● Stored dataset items
########################################

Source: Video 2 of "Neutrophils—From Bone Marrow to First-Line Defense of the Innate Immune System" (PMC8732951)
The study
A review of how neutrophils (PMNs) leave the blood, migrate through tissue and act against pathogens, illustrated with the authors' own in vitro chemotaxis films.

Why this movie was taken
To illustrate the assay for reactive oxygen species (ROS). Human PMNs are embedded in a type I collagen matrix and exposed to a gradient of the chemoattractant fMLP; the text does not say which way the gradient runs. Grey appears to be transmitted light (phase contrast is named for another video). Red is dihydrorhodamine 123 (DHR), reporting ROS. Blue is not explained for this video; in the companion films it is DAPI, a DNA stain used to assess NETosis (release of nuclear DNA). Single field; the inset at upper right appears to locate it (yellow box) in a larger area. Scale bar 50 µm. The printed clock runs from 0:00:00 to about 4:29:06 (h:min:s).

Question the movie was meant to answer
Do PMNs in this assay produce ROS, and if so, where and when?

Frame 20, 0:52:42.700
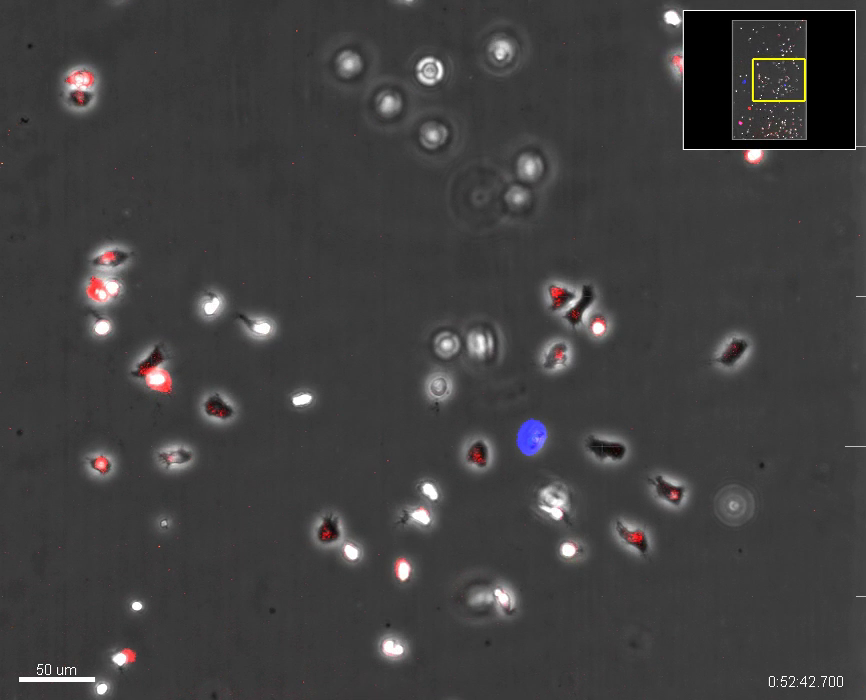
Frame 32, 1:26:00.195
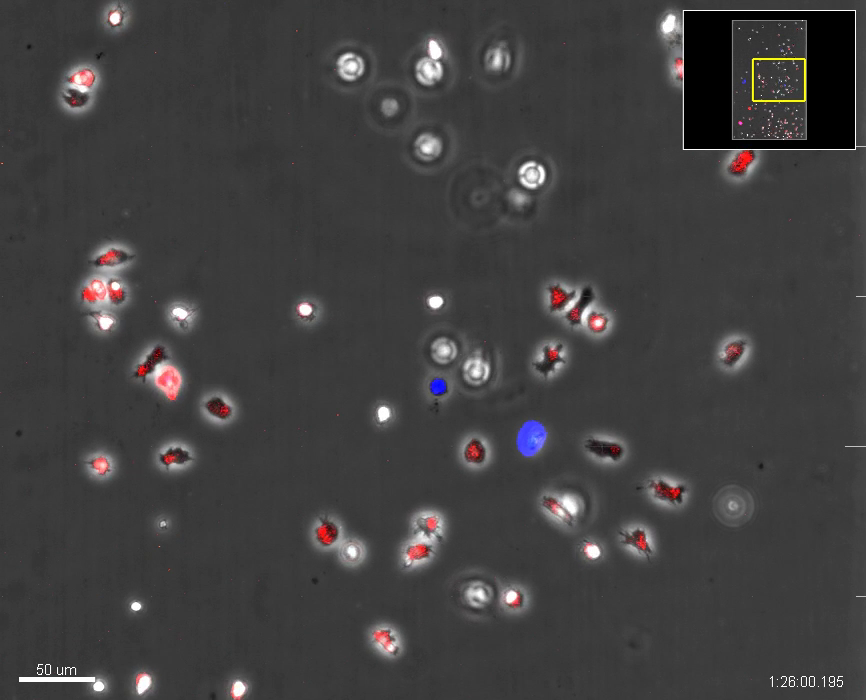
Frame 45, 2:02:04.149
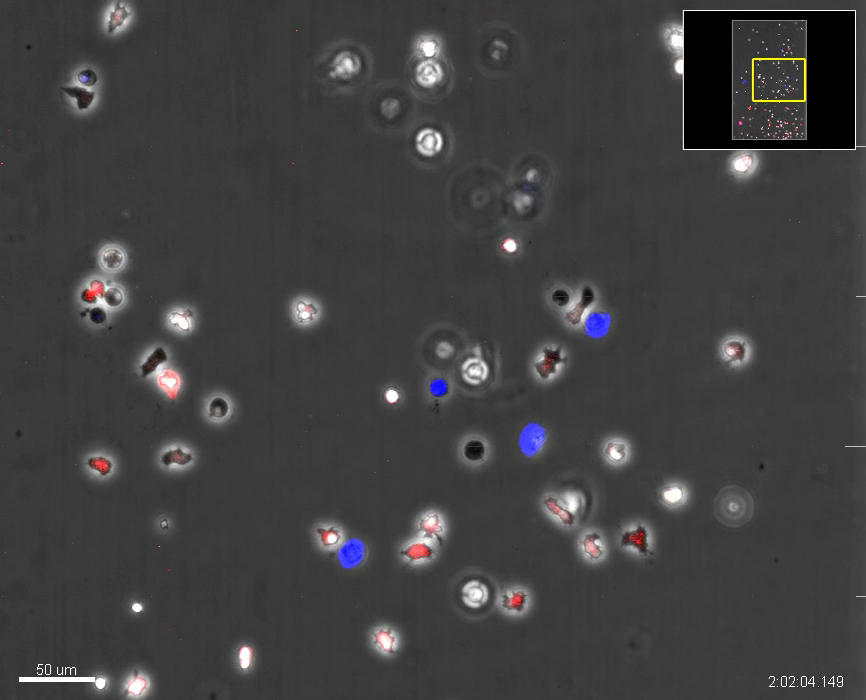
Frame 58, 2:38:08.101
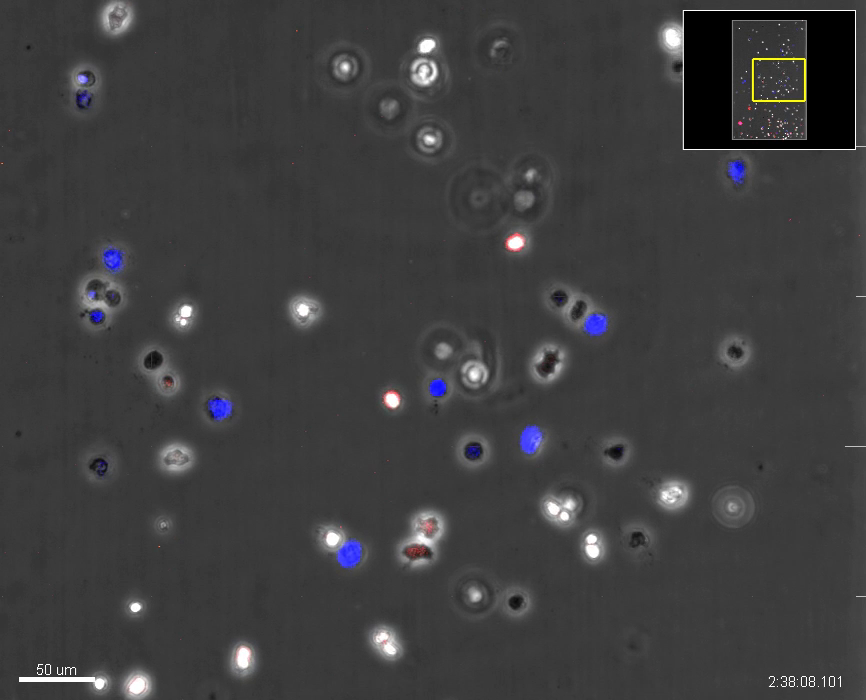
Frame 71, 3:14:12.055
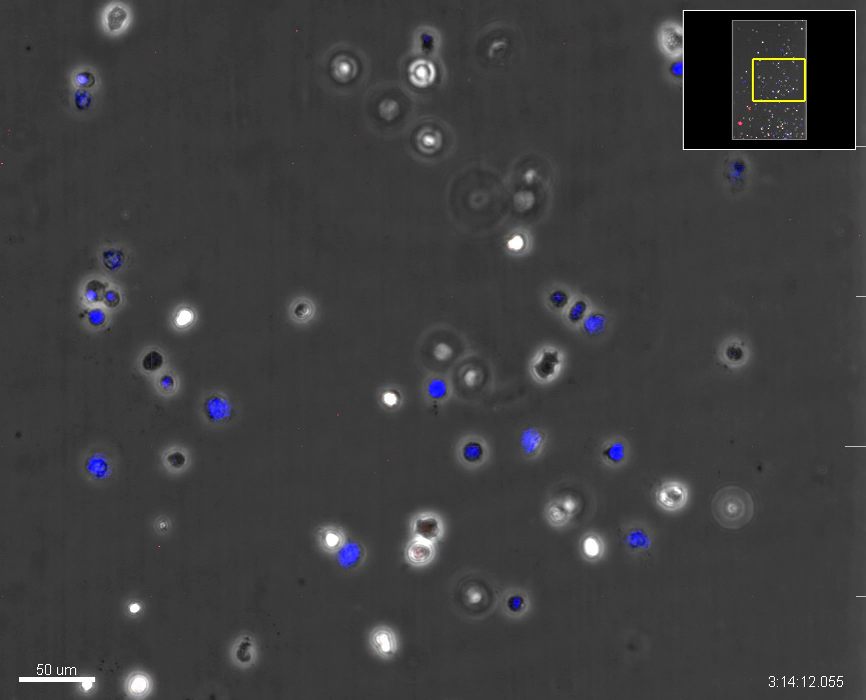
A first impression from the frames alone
A prolonged intermediate death state: DHR-free and phase-dark, but still excluding DNA dye. Seen: the flattened cell left of the first stained corpse is full of DHR at 1:26, pale and nearly DHR-free at 1:31, and round and dark by 1:39. It shows only faint dye by 2:10 and clearer dye later. The left and middle trio cells are dark by 2:02 and 2:38 but stain clearly only around 3:03. The elongated cell on the right goes from dark to stained in about 5 minutes, so the delay varies widely. Known: rhodamine 123 depends on mitochondrial potential, and phase brightness depends on dense cytoplasm. Inference: potential and dense cytoplasm may be lost well before the membrane or nucleus admits the dye. That could be a sublytic pore stage, as described for gasdermin D in other work, or a nucleus that stays sealed inside a leaky cell. Glare can hide DHR while a cell rounds, but not once it is dark.

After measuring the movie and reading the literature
Delayed DNA staining is partly a display effect
In 15 dying neutrophils the DNA dye seems to arrive a median 24 minutes after the cell turns dark, but in a gentler rendering of the same cells this falls to 13 minutes, and in four cells of a separate film with no blue cut-off the dye arrives within about two minutes, so a long dye-free death stage is not established.

What cannot be tested comes first: the blue channel of Video 2 is clipped at zero and raw data are missing, so whether any dark cell truly excluded dye stays open. No pore, nuclear-envelope or potential probe was used.

Neutrophils in this gel migrate, fill with oxidised DHR, stop, round up and die. The first reader saw cells lose DHR and turn dark long before DNA dye appeared. The order is real as displayed: in 15 of 15 cells blue follows the phase drop, median 24 min, range 3-62. The middle trio cell was misread; it darkened near 2:35, not by 2:02.

The length of the gap depends on the rendering. Video 4 shows the same cells with a softer blue scale. All 15 lags shorten, 9 by more than 5 min, and the median falls to 13 min. Four cells timed with a matched cut agree, though the exceptional cell below barely changes. This does not abolish the gap: 9 of 15 cells still lag by over 10 min, two by 34 and 37 min. Lag falls with staining slope (Spearman -0.72), as a floor predicts, but a slow pore would also do this, and lag times slope varies about sevenfold among slow cells. A field-wide blue rise at frames 70-79 also exaggerates the late trio staining.

Video 5 is the independent test, without clipping. In 4 of 4 cells blue starts 0-2 min after the phase drop; two then stain in about 2 min, two over 26-45 min. Limits: four cells, two overlapping, three with some blue before the drop, and a different phase appearance. The comparable dark-sphere state may not have been sampled.

One of 15 cells resists the floor account. Cell (219,408) stays round, dark and blue-free for 22 min even in Video 4, then changes texture and releases a DNA cloud within minutes. It resembles the rounded stage before NETosis rupture: Figure 7B describes about 30 min of bulging and then explosive rupture, and PMC6138659 describes rounding before rupture. Its darkness need not mean lysis.

My reading, about 70% likely, is that most slow cells start taking up dye near the phase drop and the display hides the start. A prolonged pore-bearing or sealed-nucleus stage is not supported, but for three of 15 cells a real dye-free interval is not excluded. What remains as a small lead is the contrast between bursting and slow-filling cells, seen in two experiments and unexplained. The review also assigns Videos 2 and 4 to different collagens although they show the same cells.

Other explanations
1. True sublytic-pore stage (gasdermin D or other), about 8%. For: 9 of 15 lags stay over 10 min in Video 4; slow entry fits limited permeability. Against: 0 of 4 gaps in Video 5; no pore data.
2. Sealed nucleus in a leaky cell, about 7%. For: the slow dye fills a compact body. Against: same Video 5 onset; no envelope marker.
3. Intact pre-rupture rounding of NETosis, about 15% as the main account of the group, 70% for (219,408). For: round, dark 22 min, then burst and cloud; Figure 7B gives about 30 min of bulging before rupture. Against: the other slow cells fill slowly, with no such burst seen at dye entry.
4. Compression lag: minor. Blue increments are spread over the 12-frame cycle, though unevenly (35-139 per phase); Video 4 ramps are smooth.
5. Focus or lamp change: real at about f70-84, exaggerates late staining, cannot explain earlier onsets.
6. Mitochondrial potential loss causing DHR fall: cannot tell. In Video 5 red falls with the phase drop in 4 of 4 cells; in one it falls only 122 to 72 and decays over about 25 min, which fits leakage as well. In D1 DHR fell about 7 min before the phase drop, which fits the reader's order.

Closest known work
Nearest opened: PMC6138659 (passages). Same: cells round up with swollen chromatin (maximal about 82 min, rupture about 116 min with PMA), then burst, like (219,408). Differs: PMA, surface-attached, DNA visible beforehand; no DHR or phase-dark timing. Left as new: only the unanalysed contrast between fast-burst and slow-fill dye entry.
PMC7448108 (passages): same group and assay; ROS peak, nuclear swelling, burst, DAPI; no dye delay.
PMC8589351 (passages): assay source; 1 µM DHR, 5 µM DAPI, 30 s interval, Imaris; no per-cell delay in passages seen.
PMC8732951: source review, Figure 7 as above.
PMC10657445, PMC9699695 (openings only): NINJ1 permeabilization in regulated necrosis; simulated sublytic gasdermin pores. Leads only.
PMC7132277 could not be opened.

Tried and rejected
Blue increments by phase of the 12-frame cycle: uneven but no single phase dominates. Automatic timing first gave false onsets before darkening (negative lags); those rows were dropped and timing redone in windows set by hand from the gray traces, so dark times are semi-manual and differ by 1-2 frames between calls. The V2 and V4 onset cuts differ; a matched cut exists for four usable cells only, not all 15. Three reference cells left the Video 4 crop. Video 3 displays no DNA channel; Video 7 changes zoom and contrast and was not measured. Cell (548,362) hardly stained (peak 6) and was left out of the 15. Gasdermin, nuclear sealing and mitochondrial potential could not be tested.

########################################

● How to complete this task
Please repeat, with no pictures, each line from the start of the records above through the line with "Frame 71, 3:14:12.055", inclusive, and only those.

● Solved exercise
Source: Video 2 of "Neutrophils—From Bone Marrow to First-Line Defense of the Innate Immune System" (PMC8732951)
The study
A review of how neutrophils (PMNs) leave the blood, migrate through tissue and act against pathogens, illustrated with the authors' own in vitro chemotaxis films.

Why this movie was taken
To illustrate the assay for reactive oxygen species (ROS). Human PMNs are embedded in a type I collagen matrix and exposed to a gradient of the chemoattractant fMLP; the text does not say which way the gradient runs. Grey appears to be transmitted light (phase contrast is named for another video). Red is dihydrorhodamine 123 (DHR), reporting ROS. Blue is not explained for this video; in the companion films it is DAPI, a DNA stain used to assess NETosis (release of nuclear DNA). Single field; the inset at upper right appears to locate it (yellow box) in a larger area. Scale bar 50 µm. The printed clock runs from 0:00:00 to about 4:29:06 (h:min:s).

Question the movie was meant to answer
Do PMNs in this assay produce ROS, and if so, where and when?

Frame 20, 0:52:42.700
Frame 32, 1:26:00.195
Frame 45, 2:02:04.149
Frame 58, 2:38:08.101
Frame 71, 3:14:12.055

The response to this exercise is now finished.